Residential and commercial properties near the Shibuya district of Tokyo on May 4, 2023.
Richard A. Brooks | Afp | Getty Images
Japan’s core inflation rate cooled to 3.1% in July, coming down from 3.3% the month before as rice inflation continued to ease.
The figure — which strips out costs for fresh food — was higher than the 3% expected by economists polled by Reuters.
Headline inflation in the country also dropped to 3.1%, coming down from 3.3% in June and marking its lowest since November 2024.
The so-called “core-core” inflation rate, which strips out prices of both fresh food and energy and is closely monitored by the Bank of Japan, held steady at 3.4%.
Rice inflation eased to 90.7% in July, down from 100.2% in June, and after two months during which prices had more than doubled.
Rice prices have shown signs of easing after a rice shortage and skyrocketing rice prices dominated headlines in the country earlier this year, with data from Japan’s agricultural ministry showing that the average bag of five-kilogram rice in supermarkets was being sold for 3,737 Japanese yen ($25.34) for the week of Aug. 4.
At its highest, rice was retailing at an average of 4,285 yen per five-kilogram bag, while premium rice brands reached 4,469 yen.
Hirofumi Suzuki, Chief FX Strategist at Sumitomo Mitsui Banking Corporation, told CNBC that food inflation is showing signs of easing, particularly with rice prices expected to decelerate more noticeably from August to September.

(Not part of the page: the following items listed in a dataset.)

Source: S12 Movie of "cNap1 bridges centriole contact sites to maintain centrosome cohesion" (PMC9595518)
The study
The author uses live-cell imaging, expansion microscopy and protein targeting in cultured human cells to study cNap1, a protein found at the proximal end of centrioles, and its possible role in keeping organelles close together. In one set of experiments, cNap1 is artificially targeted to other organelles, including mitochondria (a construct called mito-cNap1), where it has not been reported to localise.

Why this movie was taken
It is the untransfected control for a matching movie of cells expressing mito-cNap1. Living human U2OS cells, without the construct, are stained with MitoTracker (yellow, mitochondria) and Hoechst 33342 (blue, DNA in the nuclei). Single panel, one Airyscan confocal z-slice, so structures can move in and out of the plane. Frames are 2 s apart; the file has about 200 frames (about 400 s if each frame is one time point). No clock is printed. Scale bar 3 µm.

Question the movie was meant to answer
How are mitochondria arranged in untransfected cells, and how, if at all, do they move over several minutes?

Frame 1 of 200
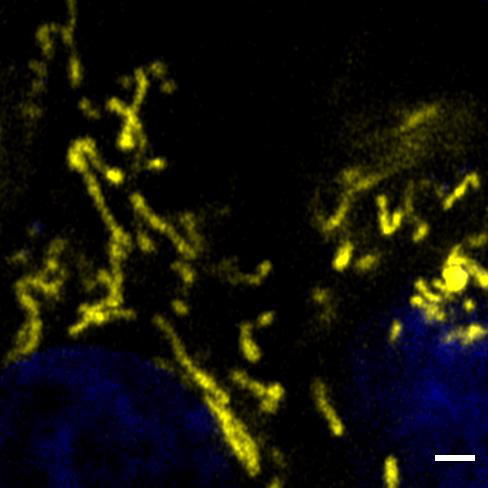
These U2OS cells keep their mitochondria as separate tubules spread through the cytoplasm, the baseline against which mito-cNap1 will be judged. Parts of two nuclei, marked by Hoechst, lie in the plane and probably belong to neighbouring cells. MitoTracker, whose loading generally depends on membrane potential, suggests the mitochondria were energised when stained.

In mammalian cells generally, kinesin-1 and dynein, coupled through Miro and TRAK adaptors, carry mitochondria along microtubules, while Drp1 drives fission and mitofusins with OPA1 drive fusion. cNap1 normally sits at the proximal ends of centrioles, where it helps hold the pair together. The wider experiment asks whether placing it on mitochondria is enough to make them cohere; here they lack the construct, so the movie tests how freely they move without it.

At this moment the network is mixed: long tubules run beside and away from the left nucleus, one folds back into a hook, others branch, and short rods lie between the nuclei. Some pieces may join outside this thin slice. Spacing is uneven even without the construct: mitochondria crowd beside the right nucleus around a large, intensely stained round body, perhaps a swollen mitochondrion or a tight clump. Motion cannot be judged from one frame.

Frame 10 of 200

“As a result, overall inflation is seen heading towards moderation going forward,” he adds, saying that this could be a factor to support a rate hike by the BOJ in September or October.
Japan’s central bank had upgraded its inflation forecasts in its economic outlook report released on July 31, saying that core inflation would come in at 2.7% for its 2025 fiscal year — ending March 2026 — up from its previous forecast of 2.2%.
“Core-core” inflation expectations were raised to 2.8% from 2.3%.
BOJ ‘behind the curve’
The 3.1% headline inflation reading was the 40th straight month that it was above the Bank of Japan’s 2% target.
“The BOJ is behind the curve [in raising interest rates],” Jesper Koll, expert director at Tokyo-based financial services firm Monex Group, told CNBC, citing the hit to purchasing power.
He argued that policy rates would have to climb to 2.5% to 3.5% for real interest rates to hit a neutral level. The BOJ’s policy rate currently stands at 0.5%.
“We’ve come full circle: in the 1990s the BOJ lost credibility by doing ‘too little too late’ in the fight against deflation; and now is is doing ‘too little too late’ in the fight against inflation,” he said, referring to the Japanese asset bubble which burst in the 1990s, leading to a multi decade slowdown in growth and deflation in the Japanese economy.
The inflation figure comes after Japan’s economy grew a better-than-expected 0.3% in the second quarter from the previous three months, mainly supported by net exports.
However, Japan’s trade saw sluggish numbers in July, with exports falling at its sharpest pace in over four years as shipments to its two largest markets — the United States and China — declined.
Japan reached a deal with Washington on July 22 that saw its so-called “reciprocal tariff” lowered to 15% from the 25% threatened by U.S. President Donald Trump earlier that month.